(Recorded data)
======

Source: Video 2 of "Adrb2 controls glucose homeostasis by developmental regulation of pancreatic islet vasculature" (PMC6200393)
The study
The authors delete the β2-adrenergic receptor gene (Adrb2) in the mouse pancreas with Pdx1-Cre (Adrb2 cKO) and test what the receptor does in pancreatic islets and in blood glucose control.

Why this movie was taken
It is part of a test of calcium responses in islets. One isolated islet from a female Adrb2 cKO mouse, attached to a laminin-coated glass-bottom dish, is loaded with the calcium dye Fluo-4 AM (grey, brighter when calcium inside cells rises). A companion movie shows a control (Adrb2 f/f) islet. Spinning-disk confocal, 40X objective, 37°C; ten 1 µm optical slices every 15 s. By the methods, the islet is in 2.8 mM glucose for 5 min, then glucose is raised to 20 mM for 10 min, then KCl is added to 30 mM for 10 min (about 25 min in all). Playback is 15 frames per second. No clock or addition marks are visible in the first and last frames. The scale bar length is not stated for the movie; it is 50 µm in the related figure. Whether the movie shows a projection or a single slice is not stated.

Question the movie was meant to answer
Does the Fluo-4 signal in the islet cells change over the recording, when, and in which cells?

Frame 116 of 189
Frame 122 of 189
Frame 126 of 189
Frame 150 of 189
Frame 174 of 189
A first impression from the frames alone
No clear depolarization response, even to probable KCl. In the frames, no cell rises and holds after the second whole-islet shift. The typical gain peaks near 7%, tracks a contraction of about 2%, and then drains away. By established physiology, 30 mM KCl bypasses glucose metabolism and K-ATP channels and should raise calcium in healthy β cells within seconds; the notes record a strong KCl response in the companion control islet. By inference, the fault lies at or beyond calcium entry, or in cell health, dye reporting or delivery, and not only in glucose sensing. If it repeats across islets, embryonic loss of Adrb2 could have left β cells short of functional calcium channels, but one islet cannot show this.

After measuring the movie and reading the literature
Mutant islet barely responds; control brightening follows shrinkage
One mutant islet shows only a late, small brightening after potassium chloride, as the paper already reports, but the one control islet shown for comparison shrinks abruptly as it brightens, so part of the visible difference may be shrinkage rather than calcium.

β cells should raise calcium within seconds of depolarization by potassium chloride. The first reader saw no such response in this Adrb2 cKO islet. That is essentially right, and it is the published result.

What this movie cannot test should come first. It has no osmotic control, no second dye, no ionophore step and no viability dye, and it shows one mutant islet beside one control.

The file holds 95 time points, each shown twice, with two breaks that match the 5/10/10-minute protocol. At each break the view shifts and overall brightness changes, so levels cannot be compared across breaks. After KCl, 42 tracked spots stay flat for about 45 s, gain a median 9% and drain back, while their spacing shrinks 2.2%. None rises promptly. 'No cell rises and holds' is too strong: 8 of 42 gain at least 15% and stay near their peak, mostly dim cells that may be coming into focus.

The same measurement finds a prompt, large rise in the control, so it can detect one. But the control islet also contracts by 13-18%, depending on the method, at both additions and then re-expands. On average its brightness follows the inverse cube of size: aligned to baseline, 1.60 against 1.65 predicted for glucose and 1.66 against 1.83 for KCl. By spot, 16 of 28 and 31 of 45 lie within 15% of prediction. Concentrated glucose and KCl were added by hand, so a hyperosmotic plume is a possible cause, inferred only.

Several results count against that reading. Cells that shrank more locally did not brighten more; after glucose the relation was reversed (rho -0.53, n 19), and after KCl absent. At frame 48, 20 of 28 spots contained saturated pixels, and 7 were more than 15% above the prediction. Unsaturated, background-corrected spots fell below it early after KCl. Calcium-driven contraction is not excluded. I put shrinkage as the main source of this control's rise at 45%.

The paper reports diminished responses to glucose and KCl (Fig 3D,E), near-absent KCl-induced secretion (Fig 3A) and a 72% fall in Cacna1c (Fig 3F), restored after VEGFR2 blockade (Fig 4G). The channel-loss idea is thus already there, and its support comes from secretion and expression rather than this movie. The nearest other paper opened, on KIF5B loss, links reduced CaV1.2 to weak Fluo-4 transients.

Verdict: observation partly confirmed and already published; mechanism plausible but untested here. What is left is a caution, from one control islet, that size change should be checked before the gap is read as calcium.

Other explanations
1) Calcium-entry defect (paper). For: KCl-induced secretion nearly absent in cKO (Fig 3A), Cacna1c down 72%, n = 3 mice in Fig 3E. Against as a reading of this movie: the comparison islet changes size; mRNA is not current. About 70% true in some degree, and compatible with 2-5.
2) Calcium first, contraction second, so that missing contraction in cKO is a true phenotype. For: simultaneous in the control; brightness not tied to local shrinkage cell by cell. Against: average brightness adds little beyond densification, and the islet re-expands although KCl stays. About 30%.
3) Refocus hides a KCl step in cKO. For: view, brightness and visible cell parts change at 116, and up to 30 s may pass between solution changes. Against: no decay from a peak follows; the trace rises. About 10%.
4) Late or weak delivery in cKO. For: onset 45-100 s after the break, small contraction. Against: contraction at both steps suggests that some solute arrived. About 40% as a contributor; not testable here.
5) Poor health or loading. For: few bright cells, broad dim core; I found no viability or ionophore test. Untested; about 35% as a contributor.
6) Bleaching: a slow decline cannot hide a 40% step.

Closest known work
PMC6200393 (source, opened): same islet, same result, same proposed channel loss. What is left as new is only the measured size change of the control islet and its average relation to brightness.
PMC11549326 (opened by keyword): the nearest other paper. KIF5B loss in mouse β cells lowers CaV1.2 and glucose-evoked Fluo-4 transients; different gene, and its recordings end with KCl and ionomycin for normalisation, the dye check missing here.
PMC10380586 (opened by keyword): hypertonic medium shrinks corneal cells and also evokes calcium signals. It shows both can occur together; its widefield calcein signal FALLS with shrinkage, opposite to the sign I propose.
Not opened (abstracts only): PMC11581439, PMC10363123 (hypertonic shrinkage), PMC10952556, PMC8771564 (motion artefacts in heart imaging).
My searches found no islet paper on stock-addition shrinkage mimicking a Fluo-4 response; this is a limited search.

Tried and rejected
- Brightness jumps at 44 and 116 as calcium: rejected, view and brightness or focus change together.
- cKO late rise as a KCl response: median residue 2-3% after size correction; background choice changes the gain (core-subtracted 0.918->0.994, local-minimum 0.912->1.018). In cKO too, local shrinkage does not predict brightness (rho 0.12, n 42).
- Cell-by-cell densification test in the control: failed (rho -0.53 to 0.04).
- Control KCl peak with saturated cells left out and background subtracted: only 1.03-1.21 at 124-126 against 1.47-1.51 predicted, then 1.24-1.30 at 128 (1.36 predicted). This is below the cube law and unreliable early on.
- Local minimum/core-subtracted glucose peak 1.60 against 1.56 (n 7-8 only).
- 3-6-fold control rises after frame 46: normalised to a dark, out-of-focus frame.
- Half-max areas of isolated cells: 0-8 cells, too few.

======

» ASSIGNMENT: What is needed is an exact transcription of every entry above.

» COMPLETED TASK:
Source: Video 2 of "Adrb2 controls glucose homeostasis by developmental regulation of pancreatic islet vasculature" (PMC6200393)
The study
The authors delete the β2-adrenergic receptor gene (Adrb2) in the mouse pancreas with Pdx1-Cre (Adrb2 cKO) and test what the receptor does in pancreatic islets and in blood glucose control.

Why this movie was taken
It is part of a test of calcium responses in islets. One isolated islet from a female Adrb2 cKO mouse, attached to a laminin-coated glass-bottom dish, is loaded with the calcium dye Fluo-4 AM (grey, brighter when calcium inside cells rises). A companion movie shows a control (Adrb2 f/f) islet. Spinning-disk confocal, 40X objective, 37°C; ten 1 µm optical slices every 15 s. By the methods, the islet is in 2.8 mM glucose for 5 min, then glucose is raised to 20 mM for 10 min, then KCl is added to 30 mM for 10 min (about 25 min in all). Playback is 15 frames per second. No clock or addition marks are visible in the first and last frames. The scale bar length is not stated for the movie; it is 50 µm in the related figure. Whether the movie shows a projection or a single slice is not stated.

Question the movie was meant to answer
Does the Fluo-4 signal in the islet cells change over the recording, when, and in which cells?

Frame 116 of 189
Frame 122 of 189
Frame 126 of 189
Frame 150 of 189
Frame 174 of 189
A first impression from the frames alone
No clear depolarization response, even to probable KCl. In the frames, no cell rises and holds after the second whole-islet shift. The typical gain peaks near 7%, tracks a contraction of about 2%, and then drains away. By established physiology, 30 mM KCl bypasses glucose metabolism and K-ATP channels and should raise calcium in healthy β cells within seconds; the notes record a strong KCl response in the companion control islet. By inference, the fault lies at or beyond calcium entry, or in cell health, dye reporting or delivery, and not only in glucose sensing. If it repeats across islets, embryonic loss of Adrb2 could have left β cells short of functional calcium channels, but one islet cannot show this.

After measuring the movie and reading the literature
Mutant islet barely responds; control brightening follows shrinkage
One mutant islet shows only a late, small brightening after potassium chloride, as the paper already reports, but the one control islet shown for comparison shrinks abruptly as it brightens, so part of the visible difference may be shrinkage rather than calcium.

β cells should raise calcium within seconds of depolarization by potassium chloride. The first reader saw no such response in this Adrb2 cKO islet. That is essentially right, and it is the published result.

What this movie cannot test should come first. It has no osmotic control, no second dye, no ionophore step and no viability dye, and it shows one mutant islet beside one control.

The file holds 95 time points, each shown twice, with two breaks that match the 5/10/10-minute protocol. At each break the view shifts and overall brightness changes, so levels cannot be compared across breaks. After KCl, 42 tracked spots stay flat for about 45 s, gain a median 9% and drain back, while their spacing shrinks 2.2%. None rises promptly. 'No cell rises and holds' is too strong: 8 of 42 gain at least 15% and stay near their peak, mostly dim cells that may be coming into focus.

The same measurement finds a prompt, large rise in the control, so it can detect one. But the control islet also contracts by 13-18%, depending on the method, at both additions and then re-expands. On average its brightness follows the inverse cube of size: aligned to baseline, 1.60 against 1.65 predicted for glucose and 1.66 against 1.83 for KCl. By spot, 16 of 28 and 31 of 45 lie within 15% of prediction. Concentrated glucose and KCl were added by hand, so a hyperosmotic plume is a possible cause, inferred only.

Several results count against that reading. Cells that shrank more locally did not brighten more; after glucose the relation was reversed (rho -0.53, n 19), and after KCl absent. At frame 48, 20 of 28 spots contained saturated pixels, and 7 were more than 15% above the prediction. Unsaturated, background-corrected spots fell below it early after KCl. Calcium-driven contraction is not excluded. I put shrinkage as the main source of this control's rise at 45%.

The paper reports diminished responses to glucose and KCl (Fig 3D,E), near-absent KCl-induced secretion (Fig 3A) and a 72% fall in Cacna1c (Fig 3F), restored after VEGFR2 blockade (Fig 4G). The channel-loss idea is thus already there, and its support comes from secretion and expression rather than this movie. The nearest other paper opened, on KIF5B loss, links reduced CaV1.2 to weak Fluo-4 transients.

Verdict: observation partly confirmed and already published; mechanism plausible but untested here. What is left is a caution, from one control islet, that size change should be checked before the gap is read as calcium.

Other explanations
1) Calcium-entry defect (paper). For: KCl-induced secretion nearly absent in cKO (Fig 3A), Cacna1c down 72%, n = 3 mice in Fig 3E. Against as a reading of this movie: the comparison islet changes size; mRNA is not current. About 70% true in some degree, and compatible with 2-5.
2) Calcium first, contraction second, so that missing contraction in cKO is a true phenotype. For: simultaneous in the control; brightness not tied to local shrinkage cell by cell. Against: average brightness adds little beyond densification, and the islet re-expands although KCl stays. About 30%.
3) Refocus hides a KCl step in cKO. For: view, brightness and visible cell parts change at 116, and up to 30 s may pass between solution changes. Against: no decay from a peak follows; the trace rises. About 10%.
4) Late or weak delivery in cKO. For: onset 45-100 s after the break, small contraction. Against: contraction at both steps suggests that some solute arrived. About 40% as a contributor; not testable here.
5) Poor health or loading. For: few bright cells, broad dim core; I found no viability or ionophore test. Untested; about 35% as a contributor.
6) Bleaching: a slow decline cannot hide a 40% step.

Closest known work
PMC6200393 (source, opened): same islet, same result, same proposed channel loss. What is left as new is only the measured size change of the control islet and its average relation to brightness.
PMC11549326 (opened by keyword): the nearest other paper. KIF5B loss in mouse β cells lowers CaV1.2 and glucose-evoked Fluo-4 transients; different gene, and its recordings end with KCl and ionomycin for normalisation, the dye check missing here.
PMC10380586 (opened by keyword): hypertonic medium shrinks corneal cells and also evokes calcium signals. It shows both can occur together; its widefield calcein signal FALLS with shrinkage, opposite to the sign I propose.
Not opened (abstracts only): PMC11581439, PMC10363123 (hypertonic shrinkage), PMC10952556, PMC8771564 (motion artefacts in heart imaging).
My searches found no islet paper on stock-addition shrinkage mimicking a Fluo-4 response; this is a limited search.

Tried and rejected
- Brightness jumps at 44 and 116 as calcium: rejected, view and brightness or focus change together.
- cKO late rise as a KCl response: median residue 2-3% after size correction; background choice changes the gain (core-subtracted 0.918->0.994, local-minimum 0.912->1.018). In cKO too, local shrinkage does not predict brightness (rho 0.12, n 42).
- Cell-by-cell densification test in the control: failed (rho -0.53 to 0.04).
- Control KCl peak with saturated cells left out and background subtracted: only 1.03-1.21 at 124-126 against 1.47-1.51 predicted, then 1.24-1.30 at 128 (1.36 predicted). This is below the cube law and unreliable early on.
- Local minimum/core-subtracted glucose peak 1.60 against 1.56 (n 7-8 only).
- 3-6-fold control rises after frame 46: normalised to a dark, out-of-focus frame.
- Half-max areas of isolated cells: 0-8 cells, too few.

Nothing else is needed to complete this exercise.